Case study

Designing for Failure: What Happens When Your API Layer Goes Down

Adding resilience to a client app that depended on a flaky third-party API — circuit breakers, retries, and graceful degradation.

Node.jsTypeScript

Context

A side project I built depended on an external API for real-time data. The API was occasionally slow or returned errors. When it failed, our app would hang or show blank screens. Users had no idea what was going on. I needed to design for the case where the API is down — without building a full replica of the external service. The goal was: when the API fails, the app should degrade gracefully, not crash.

Constraints

  • No control over the external API — we couldn't fix their uptime
  • Solo project — the solution had to be simple enough to implement and maintain alone
  • Users needed some feedback — a blank screen was worse than a 'data temporarily unavailable' message

Architecture

I implemented a three-layer approach: retry with exponential backoff for transient failures, a circuit breaker to stop hammering the API when it's clearly down, and fallback responses when the circuit is open. The circuit breaker tracks failure rate; after N consecutive failures, it opens and fails fast for a cooldown period.
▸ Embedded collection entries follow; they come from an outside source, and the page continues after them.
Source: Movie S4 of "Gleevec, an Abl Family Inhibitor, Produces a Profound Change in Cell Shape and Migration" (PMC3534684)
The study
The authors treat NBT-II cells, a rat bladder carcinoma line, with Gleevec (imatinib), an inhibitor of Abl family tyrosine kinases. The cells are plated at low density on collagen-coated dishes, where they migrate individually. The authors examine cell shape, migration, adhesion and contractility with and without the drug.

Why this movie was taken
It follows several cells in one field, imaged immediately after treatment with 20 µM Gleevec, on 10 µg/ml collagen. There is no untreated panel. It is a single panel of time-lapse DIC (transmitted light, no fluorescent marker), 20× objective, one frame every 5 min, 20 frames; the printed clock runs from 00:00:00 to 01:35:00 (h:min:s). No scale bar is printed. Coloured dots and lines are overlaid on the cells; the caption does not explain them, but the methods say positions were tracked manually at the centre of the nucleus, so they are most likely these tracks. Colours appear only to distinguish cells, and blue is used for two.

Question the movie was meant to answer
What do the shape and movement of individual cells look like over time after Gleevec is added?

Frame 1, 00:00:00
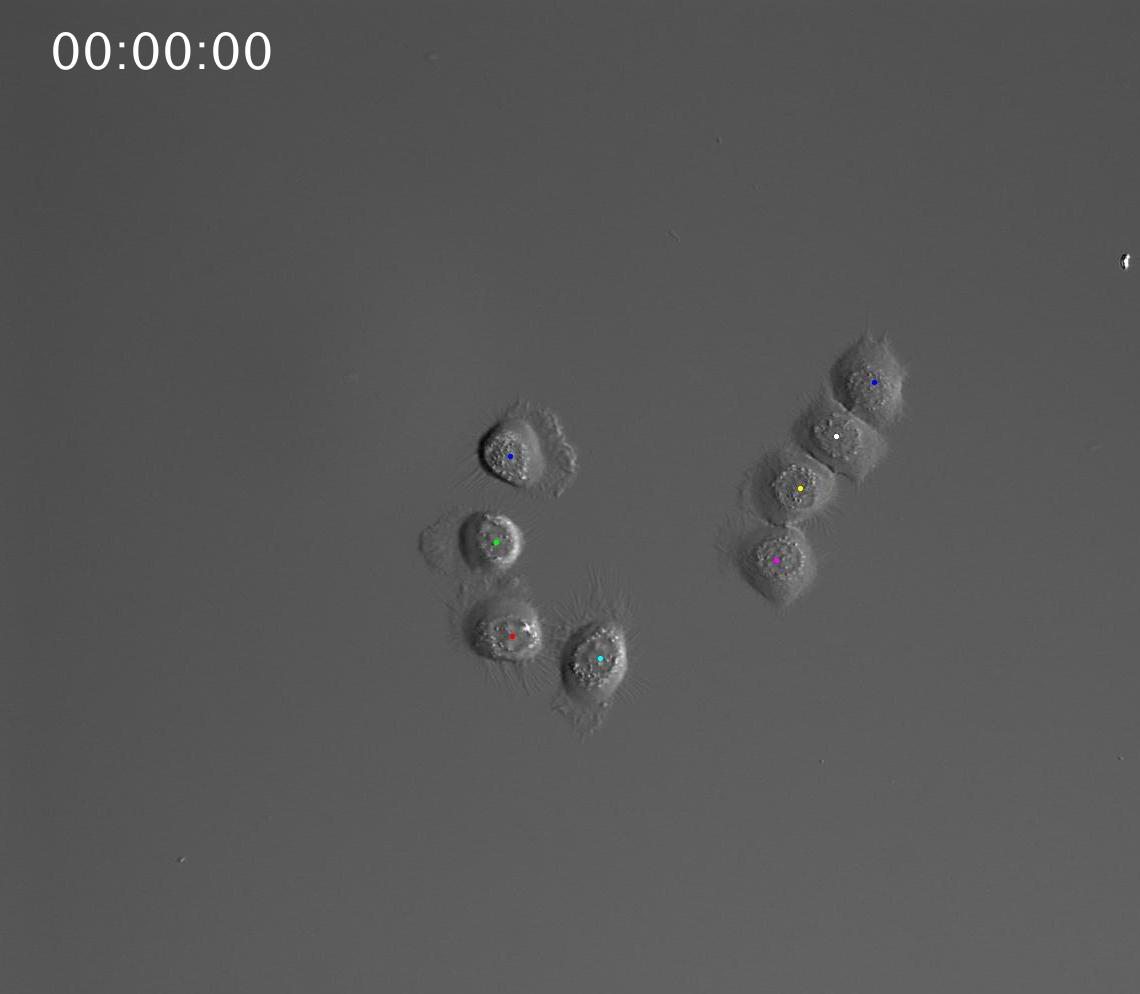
NBT-II cells are epithelial carcinoma cells that crawl on collagen by coupling three activities: branched actin pushes a flat lamellipodium forward, integrin adhesions grip the collagen, and myosin II contraction pulls the cell body along and frees the rear. In other cells, Abl and Arg kinases tune all three, acting through actin regulators, adhesion proteins such as paxillin and Cas, and Rho-dependent contractility. Gleevec blocks these kinases (also Kit and PDGF receptors), so the movie asks how cell shape and travel change once that signalling is lost.

As the drug has only just been added, this frame is probably close to the starting state. Four cells lie loosely grouped, and some are clearly polarized: the uppermost spreads a broad, ruffled lamellipodium on one side while thin straight fibres trail from the opposite edge, most likely retraction fibres still stuck to the collagen. Its neighbour extends a thin lamella from a tall, rounded body, and the lowest has a protrusion opposite a dense fringe of fibres. The other four cells form a chain, joined at narrow or straight borders that suggest cell-cell adhesion, and look flatter with less obvious fronts. Granules, probably vesicles and organelles, ring each nucleus. Movement cannot be judged yet.

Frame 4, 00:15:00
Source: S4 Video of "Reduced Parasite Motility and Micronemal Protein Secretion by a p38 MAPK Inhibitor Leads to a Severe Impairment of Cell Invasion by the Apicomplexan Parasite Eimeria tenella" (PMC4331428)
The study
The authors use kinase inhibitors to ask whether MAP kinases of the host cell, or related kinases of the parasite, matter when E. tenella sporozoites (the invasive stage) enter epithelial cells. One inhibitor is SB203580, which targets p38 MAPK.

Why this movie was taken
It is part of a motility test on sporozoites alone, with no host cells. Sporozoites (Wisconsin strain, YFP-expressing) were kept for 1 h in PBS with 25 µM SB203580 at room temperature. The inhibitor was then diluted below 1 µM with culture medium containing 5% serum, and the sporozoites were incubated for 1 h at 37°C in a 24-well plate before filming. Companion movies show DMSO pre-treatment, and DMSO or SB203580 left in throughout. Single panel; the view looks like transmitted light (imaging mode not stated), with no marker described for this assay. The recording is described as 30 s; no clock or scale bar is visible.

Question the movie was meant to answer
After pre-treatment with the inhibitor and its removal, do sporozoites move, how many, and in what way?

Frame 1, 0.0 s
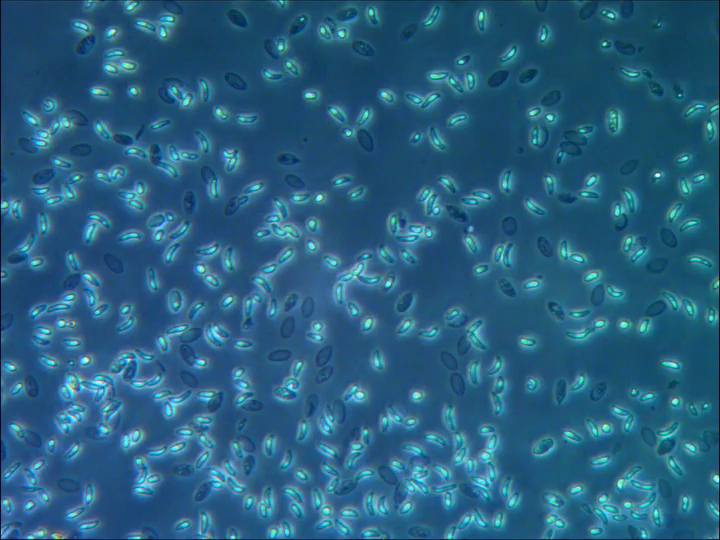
These are free *Eimeria tenella* sporozoites, the banana-shaped invasive stage, settled on the bottom of a well with no host cells to enter. Each is a polarised cell: a tapered apical end carries the secretory organelles used for invasion, and bright inclusions, most likely the protein-rich refractile bodies typical of *Eimeria*, fill much of the body. The paler or darker ovals among them are probably emptied sporocyst walls left from excystation; some are granular and may hold residue or dead parasites.

In related apicomplexans, sporozoites glide without cilia or shape-driven crawling. Micronemes release adhesins onto the surface, and an actin-myosin motor beneath the plasma membrane drives them rearward, pushing the cell forward. Calcium and kinase signalling control this secretion. The test is whether 1 h in SB203580 leaves a lasting block after dilution, or whether gliding, flexing or twirling returns.

Most sporozoites still look structurally intact, with sharp outlines, curved bodies and phase-bright contents, so the treatment has not caused widespread lysis. Shorter, rounder profiles could be parasites tilted on end or rounding up. Many lie in clusters, and orientations are mixed. A still frame cannot show who is moving, and intact shape alone does not prove viability.

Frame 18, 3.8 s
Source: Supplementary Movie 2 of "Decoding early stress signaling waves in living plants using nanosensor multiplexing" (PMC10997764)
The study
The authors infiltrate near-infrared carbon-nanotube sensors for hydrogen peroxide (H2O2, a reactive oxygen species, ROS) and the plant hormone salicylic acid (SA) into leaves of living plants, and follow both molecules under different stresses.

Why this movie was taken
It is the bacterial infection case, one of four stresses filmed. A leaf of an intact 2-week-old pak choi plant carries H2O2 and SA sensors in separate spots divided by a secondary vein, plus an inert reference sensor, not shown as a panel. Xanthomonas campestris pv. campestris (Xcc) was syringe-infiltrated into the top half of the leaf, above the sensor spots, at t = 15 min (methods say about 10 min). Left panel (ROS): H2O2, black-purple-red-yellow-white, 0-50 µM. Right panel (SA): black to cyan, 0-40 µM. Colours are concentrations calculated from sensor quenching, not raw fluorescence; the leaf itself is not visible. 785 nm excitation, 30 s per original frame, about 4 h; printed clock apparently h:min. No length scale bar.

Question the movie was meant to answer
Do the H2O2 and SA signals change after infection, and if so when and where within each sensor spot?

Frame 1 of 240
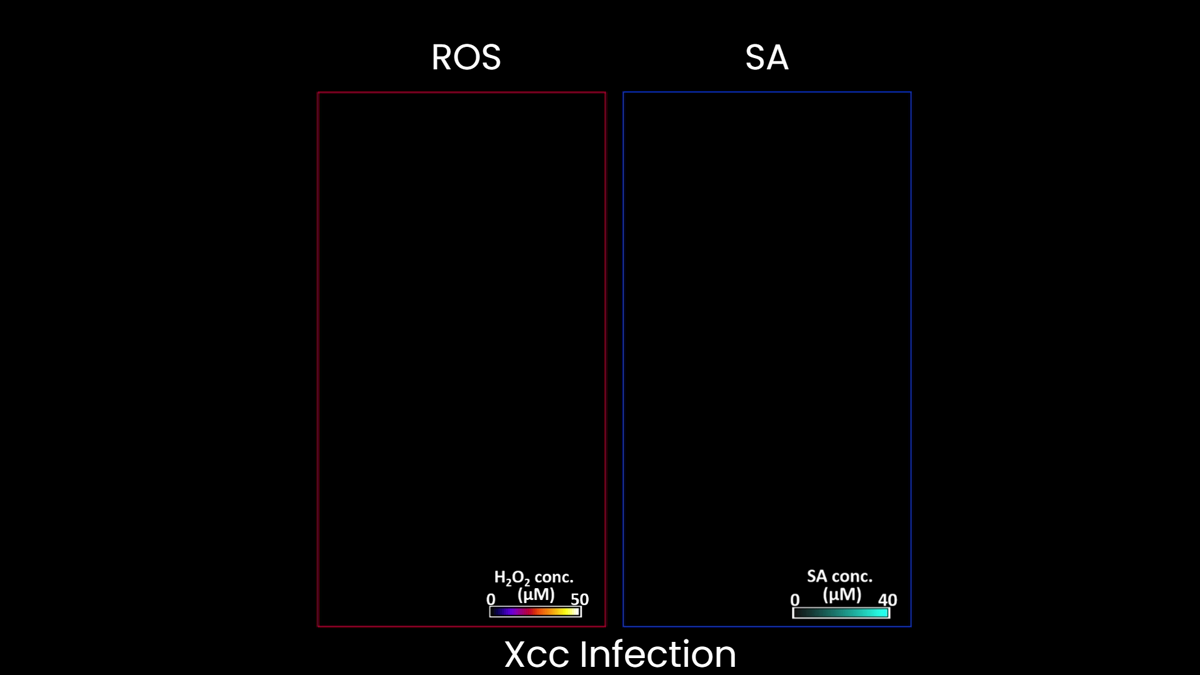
The system is the mesophyll of a living pak choi leaf, still attached to its plant, about to meet Xcc, the black rot bacterium of brassicas. Xcc normally enters through hydathodes or wounds and spreads in the xylem; the syringe will instead push it into the leaf's air spaces. In related plants such as Arabidopsis, surface receptors recognise bacterial molecules, and within minutes the plasma-membrane oxidase RBOHD makes superoxide outside the cell, which becomes H2O2. This signals to neighbouring cells and helps strengthen walls. SA generally follows more slowly, because its synthesis, which starts in chloroplasts, must be induced; it then switches on defence genes. The nanotube sensors dim when they bind their target, and the maps convert that quenching into concentration. Because the bacteria go in above the sensor spots, any response may have to travel there, and the pressure of infiltration could itself trigger some H2O2.

At present the leaf shows no H2O2 or SA signal: both maps sit at the bottom of their scales. This fits an uninfected leaf at rest, before inoculation, but means no measurable rise over the starting reference rather than true absence, since resting cells contain some of both. The spot outlines are also invisible, so responding and sensor-free tissue cannot yet be told apart.

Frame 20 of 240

During that period, the UI shows cached data (if we have it) or a clear 'service unavailable' state. I used a simple in-memory circuit breaker — no Redis, no distributed state — because this was a single-instance app. The key was defining what 'graceful' meant: we could show stale data, we could show a message, but we would never leave the user staring at a spinner forever.

Alternatives considered

  • Queue all API calls and process async: Overkill for a side project. The user needed near-real-time data; queuing would have added latency and complexity we didn't need.
  • Just retry with a fixed delay: Retrying without a circuit breaker means we keep hitting a down API, wasting resources and potentially making things worse. The circuit breaker stops the bleeding.

Lessons learned

  • Define what 'graceful degradation' means before you build it. For us it was: show cached or fallback UI, never infinite loading.
  • Circuit breakers are simple in concept, tricky in practice. Tuning the threshold and cooldown took a few iterations.
  • Users prefer a clear 'something is wrong' message over a spinner that never resolves.